À l’occasion de son inauguration, samedi 28 septembre, nous sommes retournés au café-librairie Le Grin pour faire le bilan des premiers mois d’activité, et revenir sur les projets en cours.

La fierté est perceptible dans la voix de l’équipe du Grin ; après quatre mois d’activité, le tiers-lieu installé dans les anciens locaux de la librairie jeunesse Papageno est officiellement inauguré, avec l’installation de son studio radio. Entre les tables et les rayonnages, la petite foule venue assister à l’occasion, qui comporte beaucoup d’officiels, doit parfois jouer des coudes pour goûter à l’excellent thé préparé spécialement.

Mais s’il s’agit bien d’une inauguration officielle, la librairie-café a déjà fait du chemin depuis son ouverture, au début du mois de juin. « On était un collectif de 7 personnes à lancer le projet. On compte aujourd’hui 260 adhérents ; plutôt pas mal pour un lancement ! » se réjouit Geoffrey, bénévole. « Il y a déjà eu pas mal d’améliorations depuis le début. Le studio radio ouvre aujourd’hui même, et la bibliothèque des Afriques, qui se trouve à l’étage, accueille le public depuis le 14 septembre. » Des nouveautés qui semblent réjouir le public, puisque le Grin affiche une fréquentation en hausse constante, notamment depuis l’installation de l’enseigne extérieure. « C’est vrai qu’avant ça, les gens n’osaient pas rentrer, ne savaient pas si c’était quelque chose d’ouvert au public. Aujourd’hui il n’y a plus ce problème, et le public est très divers : il y a des personnes seules, des familles, des groupes d’amis… S’ils viennent pour prendre un café, ils prennent le temps de regarder les livres, de feuilleter ce qu’on a. » Pari réussi, donc, pour ce lieu atypique qui fait le pari d’attirer toutes les générations pour un moment de partage.

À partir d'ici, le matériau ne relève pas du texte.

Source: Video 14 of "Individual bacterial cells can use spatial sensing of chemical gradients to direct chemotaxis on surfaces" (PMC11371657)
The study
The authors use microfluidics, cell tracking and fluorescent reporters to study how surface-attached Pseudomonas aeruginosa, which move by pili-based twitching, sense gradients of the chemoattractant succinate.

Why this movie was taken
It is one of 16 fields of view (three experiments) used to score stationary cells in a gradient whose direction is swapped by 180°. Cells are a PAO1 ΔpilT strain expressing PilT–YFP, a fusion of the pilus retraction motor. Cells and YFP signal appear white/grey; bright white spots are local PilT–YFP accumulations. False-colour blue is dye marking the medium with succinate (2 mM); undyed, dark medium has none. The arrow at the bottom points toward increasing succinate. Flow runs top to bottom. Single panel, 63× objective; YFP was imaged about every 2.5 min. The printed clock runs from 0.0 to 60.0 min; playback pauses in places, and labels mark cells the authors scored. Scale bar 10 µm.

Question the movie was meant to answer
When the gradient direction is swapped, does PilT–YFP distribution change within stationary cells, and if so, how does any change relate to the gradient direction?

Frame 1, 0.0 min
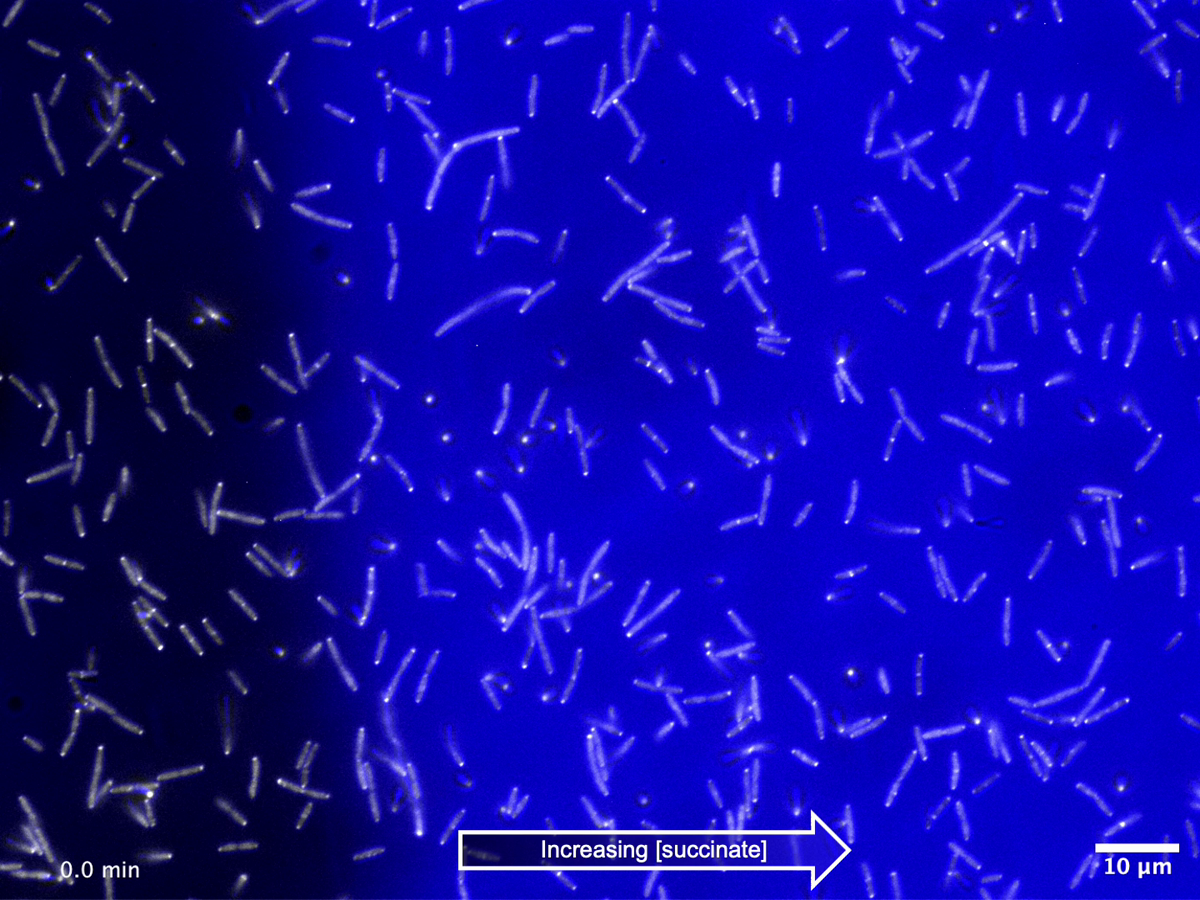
These are surface-attached *P. aeruginosa* rods, whose type IV pili work as polar grappling hooks. In earlier work, the ATPase PilB extends a pilus from a cell pole and PilT depolymerises it, dragging the cell toward wherever the tip is anchored. The pole with active pili therefore sets the direction of travel, and a twitching cell can reverse by switching poles. Here PilT–YFP replaces the native motor, so a local accumulation reports where retraction machinery is gathering, though not that a pilus is retracting. Following stationary cells through a gradient swap tests whether one cell body can sense direction across its own length of a few micrometres, because such a cell cannot compare concentrations by travelling. If it can, PilT might shift between poles.

At the start, most rods show diffuse, presumably cytoplasmic PilT–YFP plus compact spots at one or both poles, often unequal. Rods lie at many angles, and bright poles face both up- and down-gradient, so no shared polarity is obvious by eye. The dye rises from low to nearly full over about 15 µm, roughly four cell lengths, and most cells lie beyond that in nearly uniform dye. The cue should be strongest in the transition, although the dye stands in for succinate and the two may not spread equally. One frame cannot yet show whether any spot is stable.

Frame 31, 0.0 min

Sur le plan des animations, l’agenda se remplit peu à peu : deux podcasts de membres de l’équipe sont désormais rattachés au Grin, des ateliers jeu de société en partenariat avec la Baraka Jeux sont lancés, et diverses collaborations ont vu le jour, que ce soit avec des bibliothèques, des magasins, des associations ou des artistes. C’est d’ailleurs l’axe d’amélioration principal du Grin pour ses prochains projets. « La principal travail va être sur le développement de la partie événementiel. », confirme Geoffrey. « Il y a beaucoup de choses qu’on veut faire. Beaucoup de possibilités s’ouvrent avec le studio d’enregistrement, mais pas seulement. On compte beaucoup sur les adhérents pour venir proposer leurs idées, qu’on aidera à réaliser. Le but est vraiment que tout soit fait de manière collaborative, et on ne se fixe aucune limite. » À terme, l’équipe du Grin espère développer suffisamment le projet pour atteindre 4 salariés.